Giving Cryptocurrency a Facelift
Up until now, retail investors have dominated crypto investing. The public viewed cryptocurrency as a risky investment. People who loved cryptocurrency were fringe and maybe even crazy. The entire industry has had a “get-rich-quick” or “fly-by-night” feel. Cryptocurrency was also commonly associated with money laundering and other scams. With this BlackRock news, crypto’s reputation could change overnight.
Suddenly, the biggest asset manager in the world will be preaching the benefits of buying crypto. It will release new crypto products/services and offer them to clients. From there, traditional media outlets will probably pull a 180 and start parroting BlackRock’s talking points. After all, if BlackRock is involved in crypto then it must be safe.

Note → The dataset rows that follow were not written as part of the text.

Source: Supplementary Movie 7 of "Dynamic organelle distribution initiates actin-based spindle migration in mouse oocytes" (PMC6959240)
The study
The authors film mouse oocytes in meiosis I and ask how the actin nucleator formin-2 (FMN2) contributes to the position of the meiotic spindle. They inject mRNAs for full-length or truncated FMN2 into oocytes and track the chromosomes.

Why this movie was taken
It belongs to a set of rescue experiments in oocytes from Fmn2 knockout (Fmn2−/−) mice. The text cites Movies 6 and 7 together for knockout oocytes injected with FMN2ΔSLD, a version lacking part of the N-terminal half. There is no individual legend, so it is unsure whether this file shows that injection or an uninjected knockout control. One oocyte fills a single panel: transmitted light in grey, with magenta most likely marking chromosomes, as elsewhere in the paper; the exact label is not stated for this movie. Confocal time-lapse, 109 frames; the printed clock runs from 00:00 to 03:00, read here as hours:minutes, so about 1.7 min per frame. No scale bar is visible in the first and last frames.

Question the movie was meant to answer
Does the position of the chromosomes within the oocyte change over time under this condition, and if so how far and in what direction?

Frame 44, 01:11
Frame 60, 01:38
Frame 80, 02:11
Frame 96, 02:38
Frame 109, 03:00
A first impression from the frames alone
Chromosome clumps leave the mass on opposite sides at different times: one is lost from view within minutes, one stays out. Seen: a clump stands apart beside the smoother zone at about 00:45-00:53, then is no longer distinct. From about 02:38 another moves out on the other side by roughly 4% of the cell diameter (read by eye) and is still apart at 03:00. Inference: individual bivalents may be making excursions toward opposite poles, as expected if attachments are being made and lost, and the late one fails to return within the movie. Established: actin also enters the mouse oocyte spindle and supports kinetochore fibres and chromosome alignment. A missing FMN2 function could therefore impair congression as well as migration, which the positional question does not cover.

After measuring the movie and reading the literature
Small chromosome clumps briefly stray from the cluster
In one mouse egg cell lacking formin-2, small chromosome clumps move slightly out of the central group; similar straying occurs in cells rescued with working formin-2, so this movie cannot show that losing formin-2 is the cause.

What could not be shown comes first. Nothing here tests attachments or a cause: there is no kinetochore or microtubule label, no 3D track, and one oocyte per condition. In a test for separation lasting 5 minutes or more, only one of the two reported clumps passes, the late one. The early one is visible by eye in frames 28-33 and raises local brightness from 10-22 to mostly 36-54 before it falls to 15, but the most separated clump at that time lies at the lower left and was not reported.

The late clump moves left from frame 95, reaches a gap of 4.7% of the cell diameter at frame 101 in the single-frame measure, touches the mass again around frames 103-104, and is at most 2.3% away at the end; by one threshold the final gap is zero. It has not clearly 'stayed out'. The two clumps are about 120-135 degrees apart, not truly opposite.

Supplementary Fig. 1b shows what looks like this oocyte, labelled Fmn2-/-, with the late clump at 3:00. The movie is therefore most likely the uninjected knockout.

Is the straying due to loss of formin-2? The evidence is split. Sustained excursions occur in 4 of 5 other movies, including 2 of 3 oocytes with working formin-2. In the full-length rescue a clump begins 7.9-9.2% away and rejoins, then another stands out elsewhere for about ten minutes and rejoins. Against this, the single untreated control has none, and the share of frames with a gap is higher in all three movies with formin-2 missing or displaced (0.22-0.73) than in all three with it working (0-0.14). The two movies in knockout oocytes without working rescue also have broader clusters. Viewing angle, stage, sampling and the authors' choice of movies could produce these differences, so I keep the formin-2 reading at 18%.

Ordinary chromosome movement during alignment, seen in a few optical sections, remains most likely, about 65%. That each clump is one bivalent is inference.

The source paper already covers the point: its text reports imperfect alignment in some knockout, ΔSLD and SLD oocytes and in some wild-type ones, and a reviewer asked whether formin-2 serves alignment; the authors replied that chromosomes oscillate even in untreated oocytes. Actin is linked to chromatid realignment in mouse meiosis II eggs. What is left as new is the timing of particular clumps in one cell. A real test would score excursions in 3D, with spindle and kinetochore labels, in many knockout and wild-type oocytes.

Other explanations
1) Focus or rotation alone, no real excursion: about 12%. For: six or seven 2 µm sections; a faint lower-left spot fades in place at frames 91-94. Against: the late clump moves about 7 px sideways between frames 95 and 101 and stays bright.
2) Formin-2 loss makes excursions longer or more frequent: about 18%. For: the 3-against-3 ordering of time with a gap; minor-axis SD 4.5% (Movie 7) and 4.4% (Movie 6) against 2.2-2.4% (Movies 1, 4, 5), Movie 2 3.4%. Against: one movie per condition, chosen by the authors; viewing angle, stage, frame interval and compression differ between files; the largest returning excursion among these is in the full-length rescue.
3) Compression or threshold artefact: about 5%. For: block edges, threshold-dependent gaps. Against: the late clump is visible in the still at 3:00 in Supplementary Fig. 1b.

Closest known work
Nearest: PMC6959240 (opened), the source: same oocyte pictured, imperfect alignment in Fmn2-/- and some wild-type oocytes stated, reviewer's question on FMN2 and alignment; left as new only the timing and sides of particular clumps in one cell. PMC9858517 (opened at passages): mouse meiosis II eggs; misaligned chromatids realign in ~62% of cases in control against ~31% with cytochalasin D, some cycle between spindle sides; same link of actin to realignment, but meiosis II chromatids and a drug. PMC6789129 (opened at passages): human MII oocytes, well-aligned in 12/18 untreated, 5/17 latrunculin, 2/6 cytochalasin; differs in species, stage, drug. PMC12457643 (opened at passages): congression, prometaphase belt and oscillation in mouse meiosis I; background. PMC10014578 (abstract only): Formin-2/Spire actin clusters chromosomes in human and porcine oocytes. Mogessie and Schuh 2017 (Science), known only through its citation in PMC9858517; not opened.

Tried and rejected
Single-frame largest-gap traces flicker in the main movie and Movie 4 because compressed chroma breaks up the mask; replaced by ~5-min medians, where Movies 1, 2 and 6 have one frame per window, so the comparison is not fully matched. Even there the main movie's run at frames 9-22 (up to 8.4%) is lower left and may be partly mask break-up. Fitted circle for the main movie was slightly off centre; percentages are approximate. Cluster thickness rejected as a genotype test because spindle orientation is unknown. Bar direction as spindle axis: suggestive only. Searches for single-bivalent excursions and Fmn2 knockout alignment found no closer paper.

Even more importantly, BlackRock crypto products will force its competitors to start offering crypto products as well. They can’t just get left behind as BlackRock forges ahead into a new asset class. This will create a wave of new crypto ETFs, mutual funds and other products.
An Avalanche of Money?
All of this could potentially lead to an avalanche of institutional money entering the crypto industry. I use the word “avalanche” because it’s tough to comprehend how much money funds like BlackRock manage. Consider this: Jeff Bezos already has a mind-numbing fortune of $192 billion. $192 billion is more money than he could ever realistically spend. At $10 trillion, Blackstone makes Jeff Bezos look broke.
If BlackRock invested just 1% of its total fund into crypto it would already be about $100 billion. This is a bigger investment than if Mark Zuckerberg sold 100% of his Facebook stock and used all of it to buy Bitcoin. This doesn’t even consider the amount of money that would follow from competing funds.
Simply put, the cryptocurrency markets have never experienced an investment of this size. If BlackRock crypto takes off, it’s easy to see crypto prices soaring.
What are the Risks?
At stages like this, it’s easy to get over-excited. Remember, BlackRock has not made any official announcements. Right now, it is simply examining whether or not crypto has any valuable utility for its clients. There’s always a chance that this answer is no.
If that’s the case, it’s possible that the opposite scenario could occur. A “no” from BlackRock could crush crypto’s reputation. Tons of investors would view this as a sign to sell their holdings. Investor money would likely flow out of crypto, and prices would come crashing down.
I hope that you’ve found this article valuable when it comes to learning about BlackRock crypto! Please remember that I’m not a financial advisor and am just offering my own research and commentary. As usual, please base all investment decisions on your own due diligence.